Ein Beispiel für eine gelungene Umsetzung der Ideen von Open Data und Digitaler Agenda liefert aus Sicht des VDW das Bundeskartellamt. Es hat 2013 die Markttransparenzstelle für Kraftstoffpreise eingerichtet. Diese sammelt die aktuellen Kraftstoffpreise und stellt sie in einem einheitlichen Datenformat als Open Data unter einer Creative Commons-Lizenz zur Verfügung.

“Hier macht es der Gesetzgeber so, wie er es mit der Digitalen Agenda auch beabsichtigt hat”, stellt Dr. Joachim Klaßen, Vorstand im VDW und Inhaber der WetterOnline GmbH fest. “Die Behörde, hier das Bundeskartellamt, sammelt Daten und stellt diese nachfolgend unmittelbar zur weiteren Nutzung zur Verfügung. Mit der weiteren Nutzung werden aus den Daten innovative Dienstleistungen, zum Beispiel Tankstellen-Apps. Anders als im vorliegenden Entwurf des DWD-Gesetzes wird hier aber nicht die datenhaltende Stelle selbst ermächtigt, diese Dienstleistungen aus Steuermitteln und entgeltfrei zu erbringen. Diese beispielhafte Umsetzung der Digitalen Agenda muss für Wetter-Dienstleistungen ebenso gelten.”
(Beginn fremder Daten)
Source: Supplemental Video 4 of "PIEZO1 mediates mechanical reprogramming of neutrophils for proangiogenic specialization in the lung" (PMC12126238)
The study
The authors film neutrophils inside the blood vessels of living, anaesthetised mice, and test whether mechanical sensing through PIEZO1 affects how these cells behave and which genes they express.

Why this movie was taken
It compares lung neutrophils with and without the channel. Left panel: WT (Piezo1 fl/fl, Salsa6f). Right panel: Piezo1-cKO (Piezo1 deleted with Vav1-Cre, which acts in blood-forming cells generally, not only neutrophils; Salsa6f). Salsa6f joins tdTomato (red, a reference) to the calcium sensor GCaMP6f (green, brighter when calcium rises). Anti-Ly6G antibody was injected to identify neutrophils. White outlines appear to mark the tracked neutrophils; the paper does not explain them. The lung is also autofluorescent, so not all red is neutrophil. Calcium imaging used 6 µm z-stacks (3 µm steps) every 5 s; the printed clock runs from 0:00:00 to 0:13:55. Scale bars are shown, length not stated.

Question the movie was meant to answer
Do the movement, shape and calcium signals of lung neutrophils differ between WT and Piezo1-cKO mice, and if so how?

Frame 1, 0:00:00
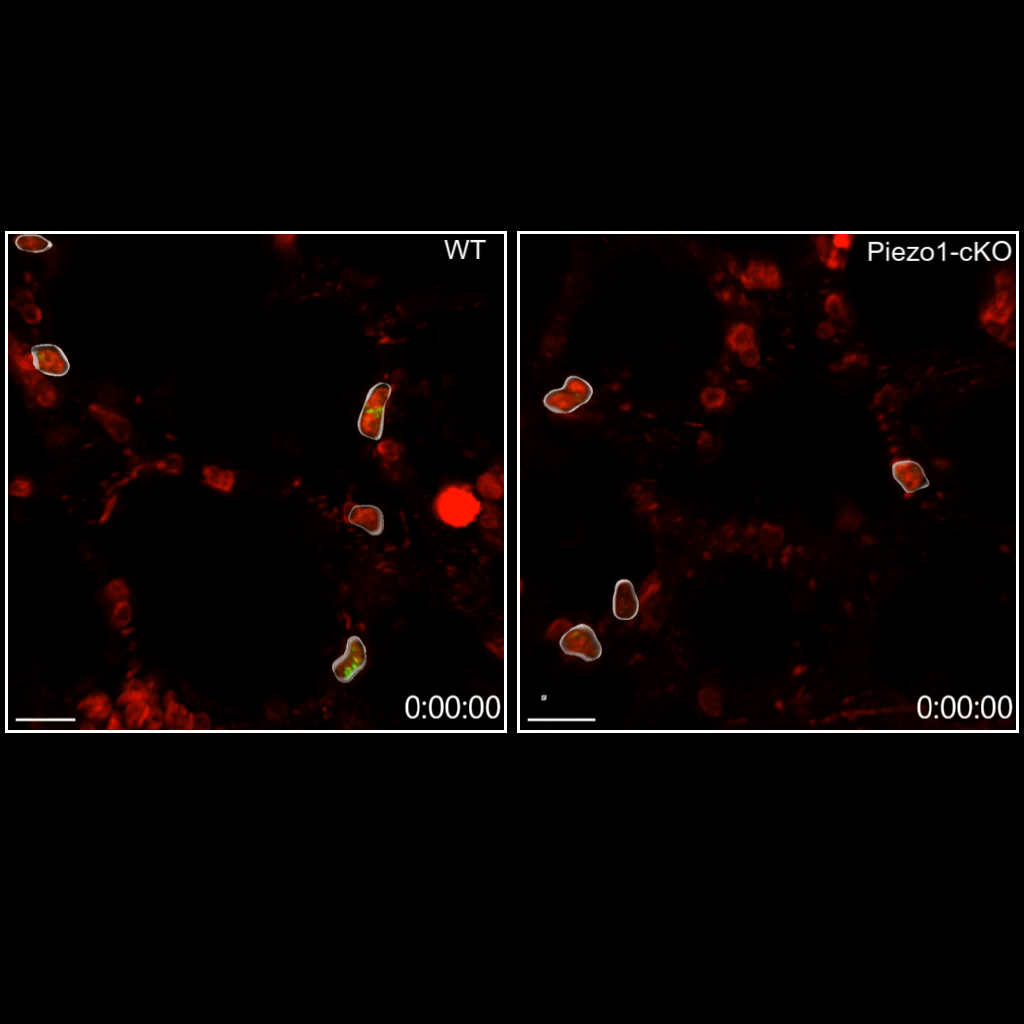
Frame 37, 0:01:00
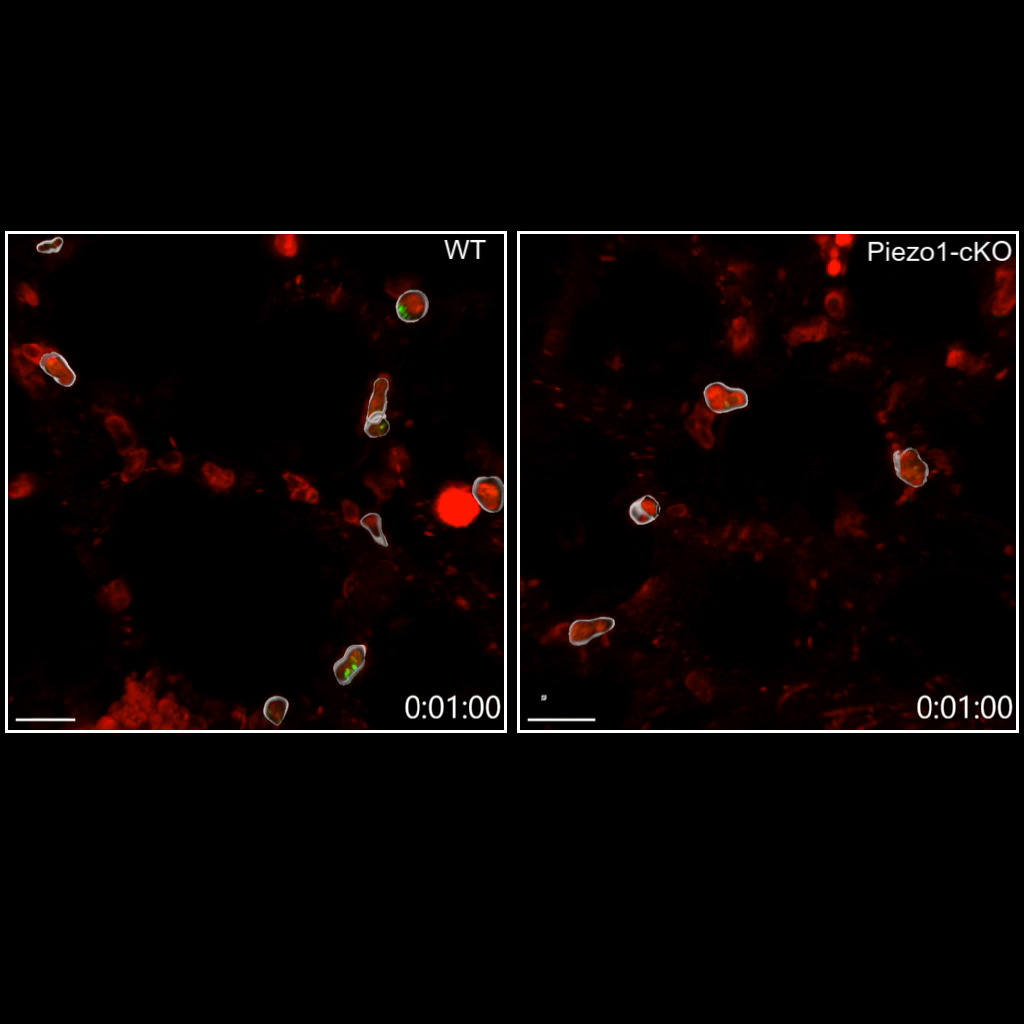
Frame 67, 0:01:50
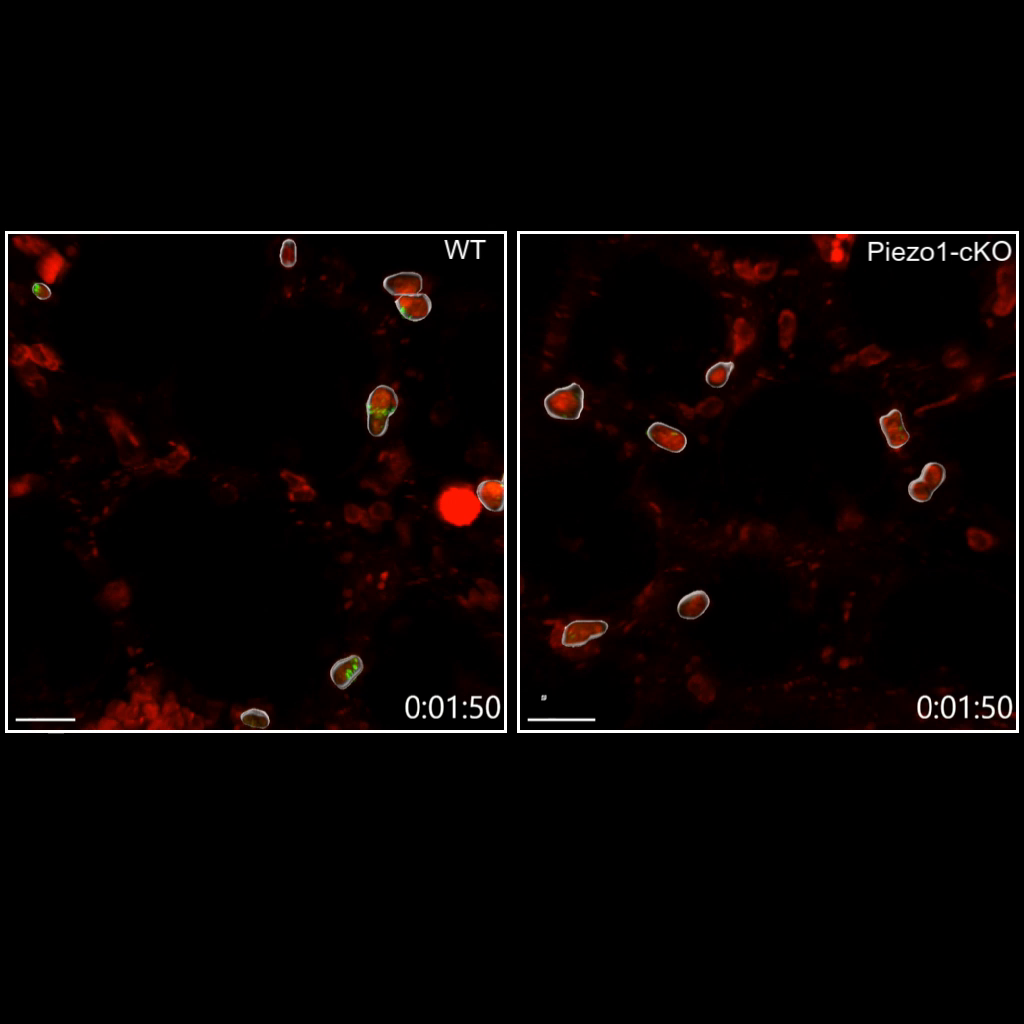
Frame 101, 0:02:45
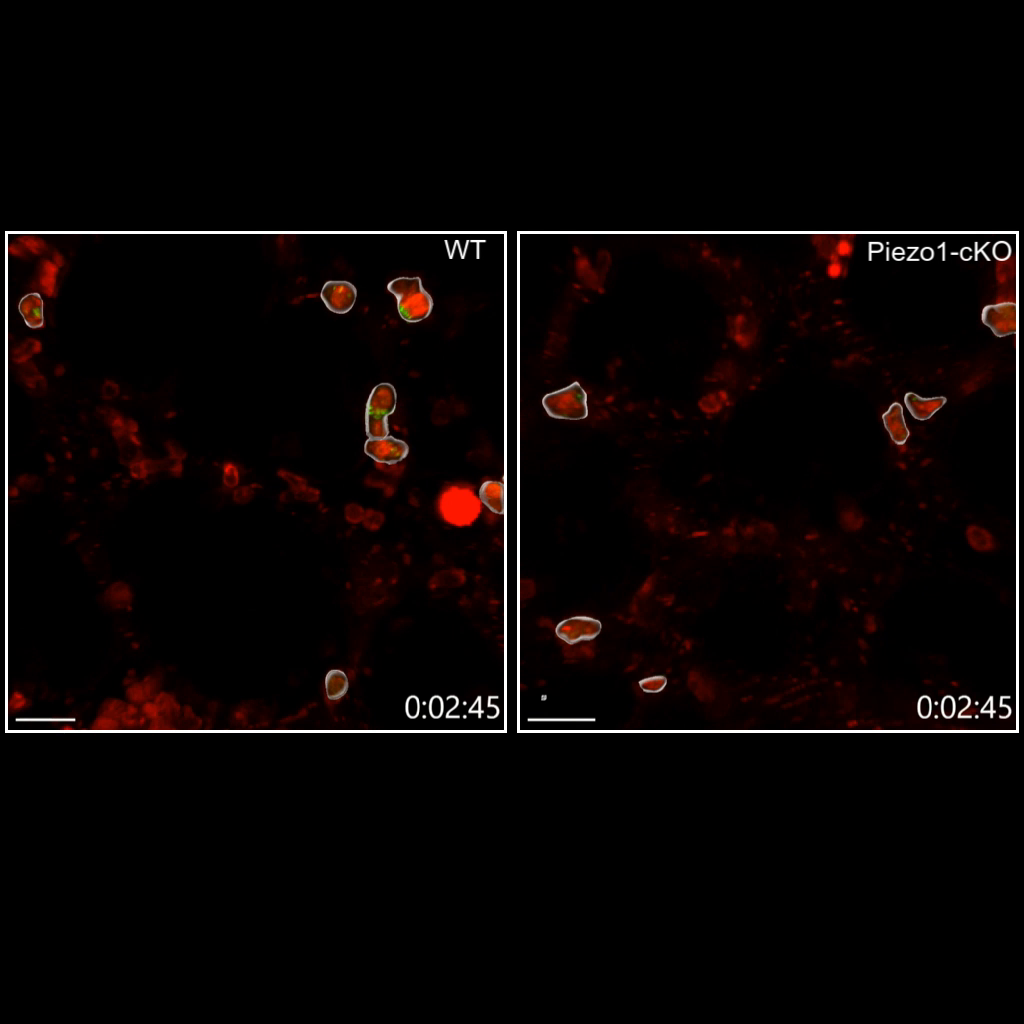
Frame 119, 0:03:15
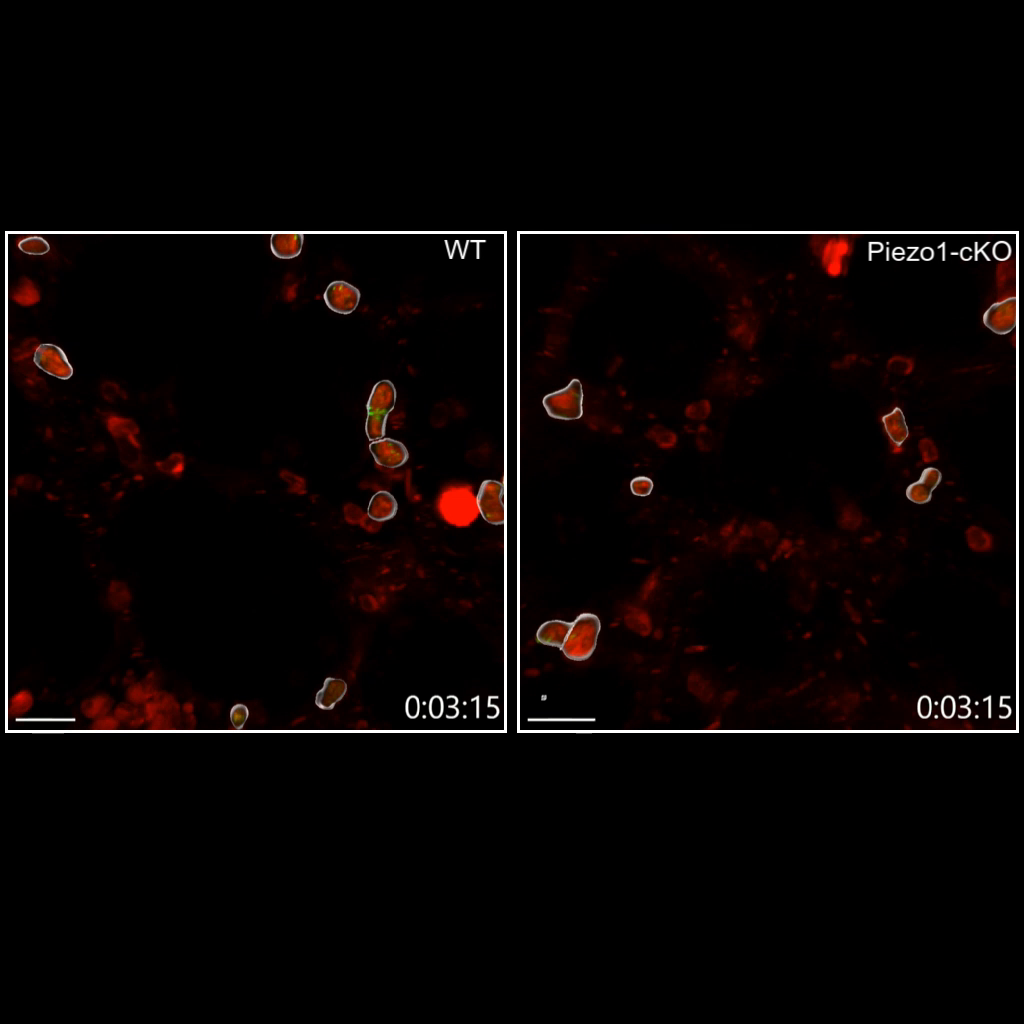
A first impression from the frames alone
A transverse, dotted GCaMP6f-channel band stays at one tissue position for almost 10 min while neutrophils reshape and exchange over it. Seen: the band crosses the waist, middle, lower tip or upper part of whichever outlined body lies there, and the cells move relative to it. The earlier count was positive in 82 of 83 clearly covered scans. Known: elastin and other wall tissue can autofluoresce; PIEZO1 can respond locally to membrane tension. Inference: this is a property of a place. It is either wall tissue seen through the outline mask or a fixed spot that raises local calcium in each cell. A cell-intrinsic polarised domain fits poorly. Either answer affects how WT calcium should be scored.

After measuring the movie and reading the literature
A fixed green stripe mimics neutrophil calcium signal
At one spot in one mouse's lung, a bright green stripe that looks like a calcium signal inside neutrophils stays put for almost ten minutes while the cell bodies slide and change shape over it, so it is more likely glowing wall tissue showing through the cell outline than cell calcium, although the unmasked image that would prove this is not in the file.

What could not be tested comes first. Green is shown only inside tracked cells, so nobody can see from this file whether the stripe shines when no cell is there. No reporter-free lung or matrix channel is available.

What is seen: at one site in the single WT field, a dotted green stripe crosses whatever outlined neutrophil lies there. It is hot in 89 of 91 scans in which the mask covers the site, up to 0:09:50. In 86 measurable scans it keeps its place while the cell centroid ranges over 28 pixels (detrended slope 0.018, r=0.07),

Wortlaut des Beschlusses des Bundesrates vom 10. März 2017: (http://ots.de/IBKjK)

1. Zum Gesetzentwurf allgemein

a) Der Bundesrat erkennt die Zielsetzung des Gesetzentwurfs an, den Zugang zu und die Nutzung von meteorologischen Daten für die Bürgerinnen und Bürger, Verwaltung und Wirtschaft zu vereinfachen, um den Mehrwert aus der Nutzung der Daten durch den privatwirtschaftlichen Sektor zu vergrößern und um verbesserte Möglichkeiten der Weiterverwendung der Daten für privatwirtschaftliche Nutzer jeglicher Art und insbesondere Start-up-Unternehmen zu schaffen.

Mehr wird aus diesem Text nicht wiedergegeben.